[What the task requires]: After reading the entries below, copy word for word the lines from the first through the line containing "Continued from: Frame 235, 01:22", and stop there.

(Excerpted records begins)

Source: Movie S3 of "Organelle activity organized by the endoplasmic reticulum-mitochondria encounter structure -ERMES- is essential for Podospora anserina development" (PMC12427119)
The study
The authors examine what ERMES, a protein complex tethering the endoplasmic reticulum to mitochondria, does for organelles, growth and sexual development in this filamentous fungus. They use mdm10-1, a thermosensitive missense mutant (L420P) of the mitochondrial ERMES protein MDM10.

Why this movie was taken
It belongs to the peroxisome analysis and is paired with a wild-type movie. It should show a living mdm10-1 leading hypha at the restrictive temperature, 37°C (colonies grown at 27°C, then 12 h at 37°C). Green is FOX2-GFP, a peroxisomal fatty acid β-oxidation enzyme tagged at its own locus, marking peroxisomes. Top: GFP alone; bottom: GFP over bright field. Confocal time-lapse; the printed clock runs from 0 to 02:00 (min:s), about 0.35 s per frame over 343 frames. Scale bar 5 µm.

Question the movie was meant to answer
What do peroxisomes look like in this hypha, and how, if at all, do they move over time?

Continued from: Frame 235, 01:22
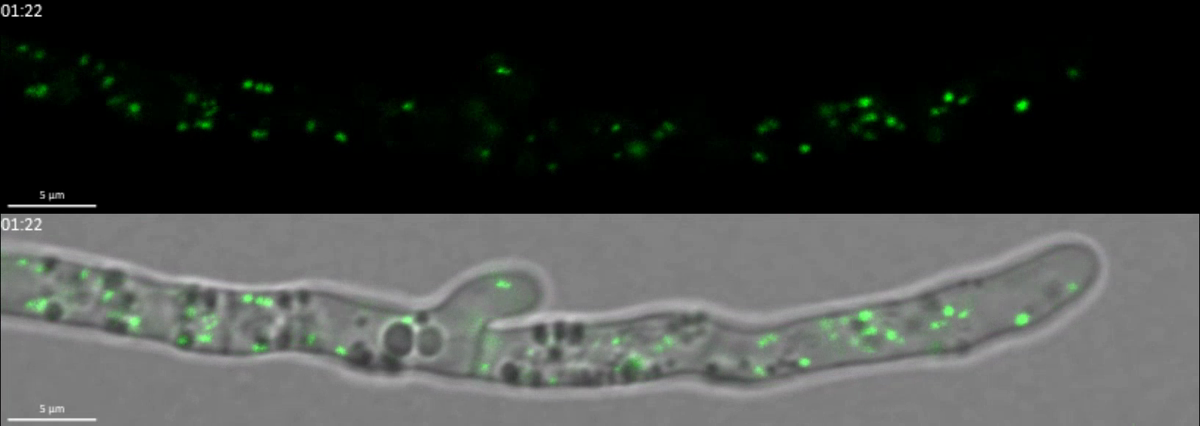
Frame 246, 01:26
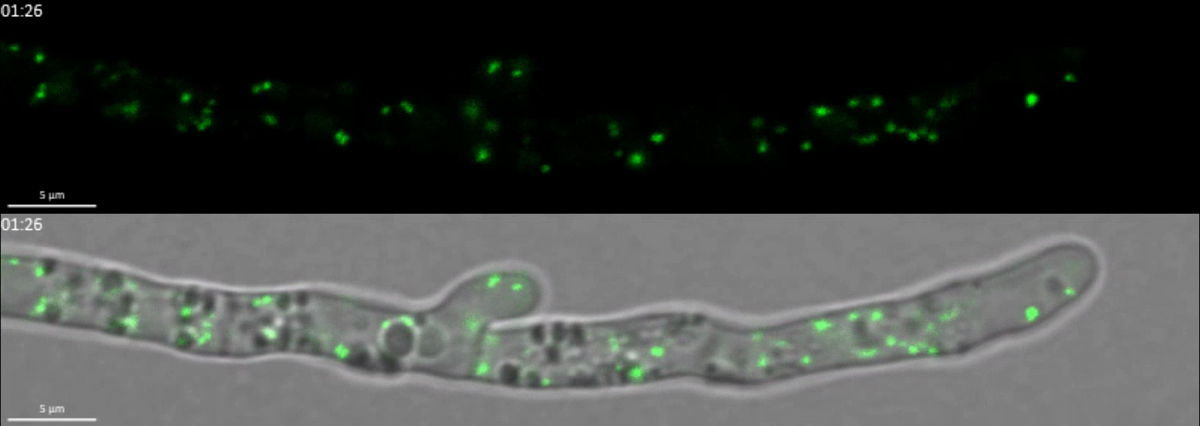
The mutant's peroxisomes mostly rearrange locally, again favouring lines along the cell axis. Behind the apex, the cluster first packs together at 01:23, then spreads. By 01:26 several peroxisomes form a broken row of about 4 µm nearer one flank, while three line the other side. Shared tracks, probably microtubules, or narrow lanes between larger organelles could explain this; focal change may also add or remove members.

Contacts form and break elsewhere. In the branch, a touching pair gradually separates to about 1.4 µm, through reversible contact or the end of a division. Behind the large spheres, one peroxisome moves about 1.4 µm tipward over three seconds to meet a nearly stationary one; fusion is not shown.

The peroxisome that ran out of the dome creeps back only about 0.5 µm tipward, then rests, so its run was not quickly reversed. A dark granule appears in the dome by 01:24 and stays, having arrived or come into focus. The large peroxisome in the granule-packed stretch sharpens almost in place. The apex has not measurably advanced.

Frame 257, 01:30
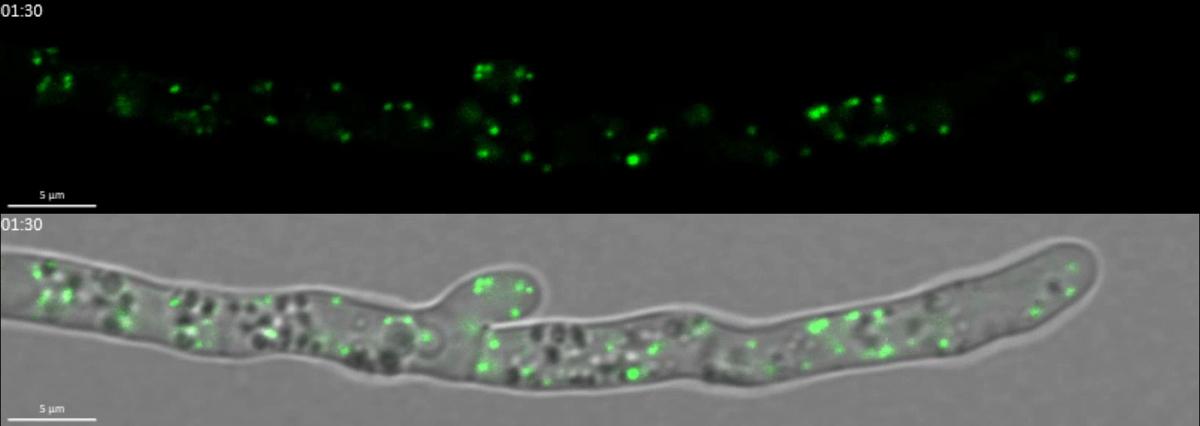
The mutant makes one of its longest runs here. At the rear of the tip region two peroxisomes meet by 01:27; one stays, while the other leaves rearward, covering about 5 µm in just over 3 s at about 2 µm/s. It enters the granule-packed stretch and stops against a stationary peroxisome there. So crowded cytoplasm does not block transport, and meeting did not lead to fusion. In the branch, a peroxisome emerges from the blurred patch at its base and steps about 1.7 µm inward within a second, so peroxisomes reach the branch from the compartment behind the septum.

Behind the apex, others gather around a shared region rather than along a single line. By 01:27-01:28, peroxisomes along the two flanks form a broken ring about 3 µm long with a dark rounded body inside. A vacuole, nucleus or granule group probably keeps them to the margins, so organelle crowding may explain some of the lines I attributed mainly to microtubule tracks. Ahead of the ring, a tight group opens into a row of about three.

In the dome, a third peroxisome emerges and the brightest dims nearly in place, probably focal changes. The large peroxisome in the granule-packed stretch stays put, and the apex has not measurably advanced.

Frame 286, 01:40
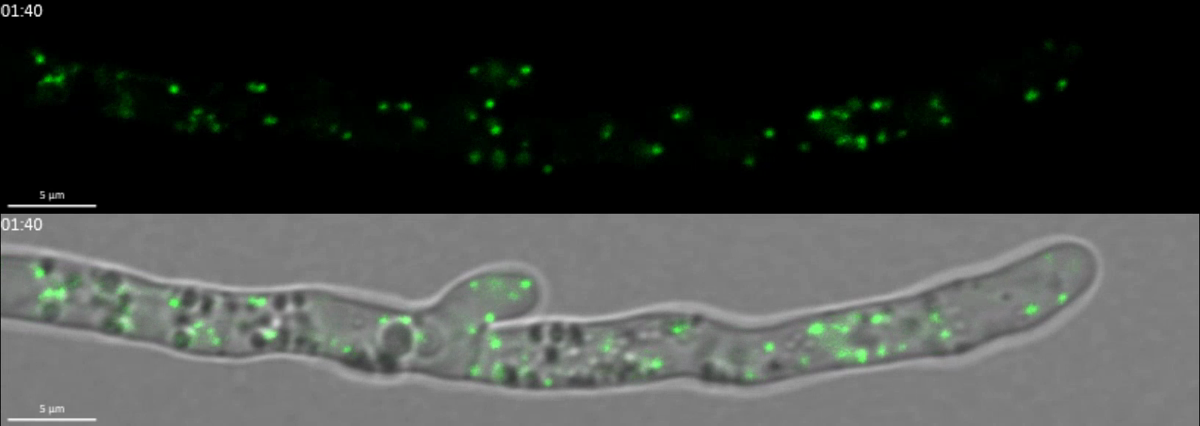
A run reverses first: after touching the stationary peroxisome in the granule-packed stretch, a peroxisome leaves it by 01:30 and moves more than 3 µm tipward in about a second, back toward where the rearward runner came from. If it is the same organelle, it switched direction within about a second, as expected of cargo on a microtubule or a moving endosome.

At the branch base, the peroxisome that had stepped into the branch slips back about 1.2 µm by 01:32, then holds still in the branch mouth. Others line up across the trunk below it to 01:40, gaining and losing members, but most of them lie on the apical side of the septum. One shared track is therefore unlikely; peroxisomes gathering on the two faces of a septum fit better, whether held there or simply stopped by it.

The ring behind the apex tightens and reopens yet is still recognisable ten seconds on, supporting confinement around a lasting organelle. Peroxisomes on the rim of the large sphere likewise hardly move. Within the branch, by contrast, a compact group spreads by 01:33, gathers twice more, then scatters. The large peroxisome in the granule-packed stretch blurs by 01:33 and is lost by 01:40, most likely through leaving focus. The apex has not measurably advanced.

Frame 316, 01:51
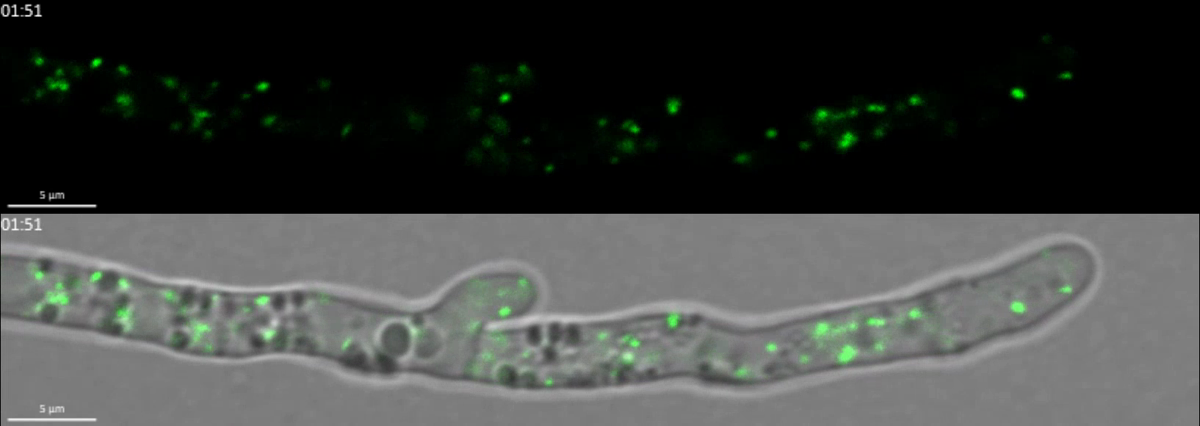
Peroxisomes in the mutant also move slowly within the branch. The one in the branch mouth holds still until about 01:44, then creeps nearly 1 µm farther in by 01:51, at barely 0.1 µm/s. Such a slow drift fits cytoplasmic mixing or squeezing past neighbours better than a sustained motor run. Those below it fade nearly in place, probably leaving focus; most lie across the septum, so they are not a queue for the branch. At the branch tip, one visible peroxisome becomes a pair by 01:44 and a beaded row of three by 01:47-01:49, through regrouping, focal entry or both.

Short directed steps continue elsewhere. In the granule-packed stretch, one moves about 2 µm tipward in roughly a second at 01:41. Nearer the tip, one steps about 1 µm rearward around 01:46, and another, behind it, sharpens at about 01:50 and starts rearward at about 1.5 µm/s, while neighbours stay, arguing against shared flow.

The ring behind the apex opens into an axial row of about 5 µm and a compact patch toward the opposite flank, so this confinement loosens within about 20 s. The apex has not measurably advanced.

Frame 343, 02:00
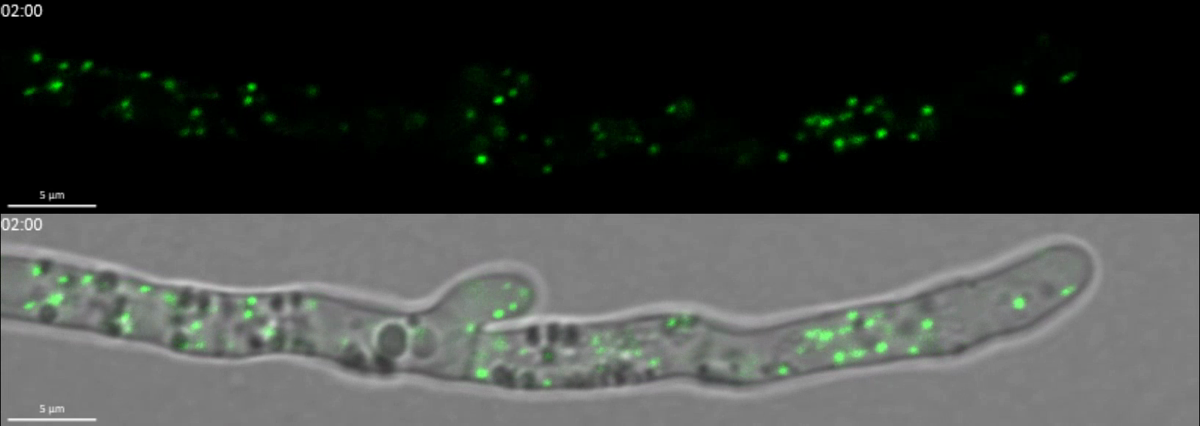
The mutant's peroxisomes stay separate and mobile to the end, and one near the front reverses direction. After emerging about 01:53, it creeps less than 1 µm tipward by 01:57; then it moves about 3 µm rearward in two quick steps over some 2.5 s, and can be followed throughout. In the granule-packed stretch another sharpens at about 01:54, then runs some 2.5 µm rearward within 1.5 s and stops. A third steps nearly 2 µm rearward by 01:53 and lingers. Neighbours hold still, so these are brief motor engagements rather than flow. The compact patch loosens into separate puncta, again contact rather than fusion.

Along the apical side of the septum, peroxisomes reappear in nearly their former places by 01:57, supporting focal loss earlier; three then line up within the branch by 02:00. The dome pair stays put.

So after 12 h at 37°C, peroxisomes still import FOX2 and move, mostly locally with occasional runs. Only comparison with wild type can show whether this is normal. The apex never measurably advanced, although wild-type *Podospora* tips extend about 4 µm per minute in good conditions (PMC8546617); the mutation, heat or mounting could explain this.

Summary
This hypha keeps many separate peroxisomes that import FOX2, and it redistributes them by local jostling punctuated by fast transport. Clusters, rods and rows repeatedly formed and resolved into puncta (30-45 s, 53-59 s, 01:18-01:30), so contact is likelier than fusion. Rows along the cell axis suggest shared tracks, probably microtubules, but the ring around a dark body at 01:27-01:40 shows that larger organelles probably also confine peroxisomes.

Fast runs of about 3-5 µm at roughly 1-4 µm/s recurred: rearward at 12-14 s, 26-29 s, 01:01-01:02, 01:03-01:05, 01:26-01:30 and 01:57-02:00, out of the dome at 01:19-01:21, and tipward at 28-30 s, 48-50 s and 01:30-01:31. Neighbours stayed put, favouring motors over bulk flow. The large peroxisome in the granule-packed stretch, which looked confined for 40 s, ran 4 µm at 01:03-01:05. Much apparent appearance and loss was focal change, including the apparent tipward jump at 01:12.

The tip did not measurably extend. The hypha slid rearward by about 1.4 µm, but the background slid equally, so this is drift of the field; it adds only about 0.1 µm of false rearward creep per 10 s and cannot mimic the runs.

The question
The movie answers it clearly for form and behaviour, and partly for transport. Peroxisomes are numerous, mostly round puncta about half a micrometre across, spread unevenly through trunk and branch and sparse near the apex (0000, 35, 01:03, 01:26, 02:00). Most jitter, regroup or rest; a few at a time make short, fast runs, more often rearward than tipward. Import and movement therefore persist after 12 h at 37°C. A single focal plane and crowding make identities, run frequency and number uncertain.

The movie preceding it, with the same layout and length and apparently its pair, looks different: many of its labelled structures are elongated, up to several micrometres (about 45% are more than 2.5 times longer than wide, against 5% here), and its tip extends at nearly 2 µm/min. If it is the wild type, the mutant's peroxisomes are rounder and its tip stalled; yeast lacking Mdm10 likewise has about twice as many peroxisomes (PMC6433259). However, wild-type *Podospora* peroxisomes are described as punctate and become elongated when fission fails (PMC7175800), and neither movie prints its genotype, so the assignment needs confirming. One hypha of each cannot show an effect of mdm10-1.

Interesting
1. The tip did not extend for two minutes while organelles kept moving. Growth arrest may be separable from peroxisome transport. I am confident of the arrest, not its cause: mutation, heat, imaging or mounting. The paired hypha grew, so imaging alone is less likely to blame. Test by measuring tip growth and the Spitzenkörper with FM4-64 in both strains at 27 and 37°C, with brief imaging.

2. Two thin lines cross the trunk, one at the branch notch and one about 14 µm farther back, and no tracked peroxisome crossed either in two minutes, although they gathered against both. They are probably septa, so the branch is fed from the compartment behind. Whether the pores are plugged or peroxisomes rarely pass is unknown. Test with calcofluor, a Woronin-body marker and photoactivatable cytosolic GFP.

3. Three dark granules beside the branch kept their arrangement throughout, while peroxisomes moved around them. Anchoring or dense cytoplasm could hold them. I am confident of the stability, not the mechanism. Test with lipid and vacuole dyes, then disrupt actin or microtubules separately.

4. Peroxisomes lingered on the rim of a large sphere (01:19-01:40). If it is a lipid droplet, contact could supply fatty acids for β-oxidation; trapping beside a vacuole could look the same. My confidence is low. Test with BODIPY and a vacuole dye, three-dimensional imaging, and contact times after oleate feeding.

(Excerpted records ends)

[Exercise answer]:
Source: Movie S3 of "Organelle activity organized by the endoplasmic reticulum-mitochondria encounter structure -ERMES- is essential for Podospora anserina development" (PMC12427119)
The study
The authors examine what ERMES, a protein complex tethering the endoplasmic reticulum to mitochondria, does for organelles, growth and sexual development in this filamentous fungus. They use mdm10-1, a thermosensitive missense mutant (L420P) of the mitochondrial ERMES protein MDM10.

Why this movie was taken
It belongs to the peroxisome analysis and is paired with a wild-type movie. It should show a living mdm10-1 leading hypha at the restrictive temperature, 37°C (colonies grown at 27°C, then 12 h at 37°C). Green is FOX2-GFP, a peroxisomal fatty acid β-oxidation enzyme tagged at its own locus, marking peroxisomes. Top: GFP alone; bottom: GFP over bright field. Confocal time-lapse; the printed clock runs from 0 to 02:00 (min:s), about 0.35 s per frame over 343 frames. Scale bar 5 µm.

Question the movie was meant to answer
What do peroxisomes look like in this hypha, and how, if at all, do they move over time?

Continued from: Frame 235, 01:22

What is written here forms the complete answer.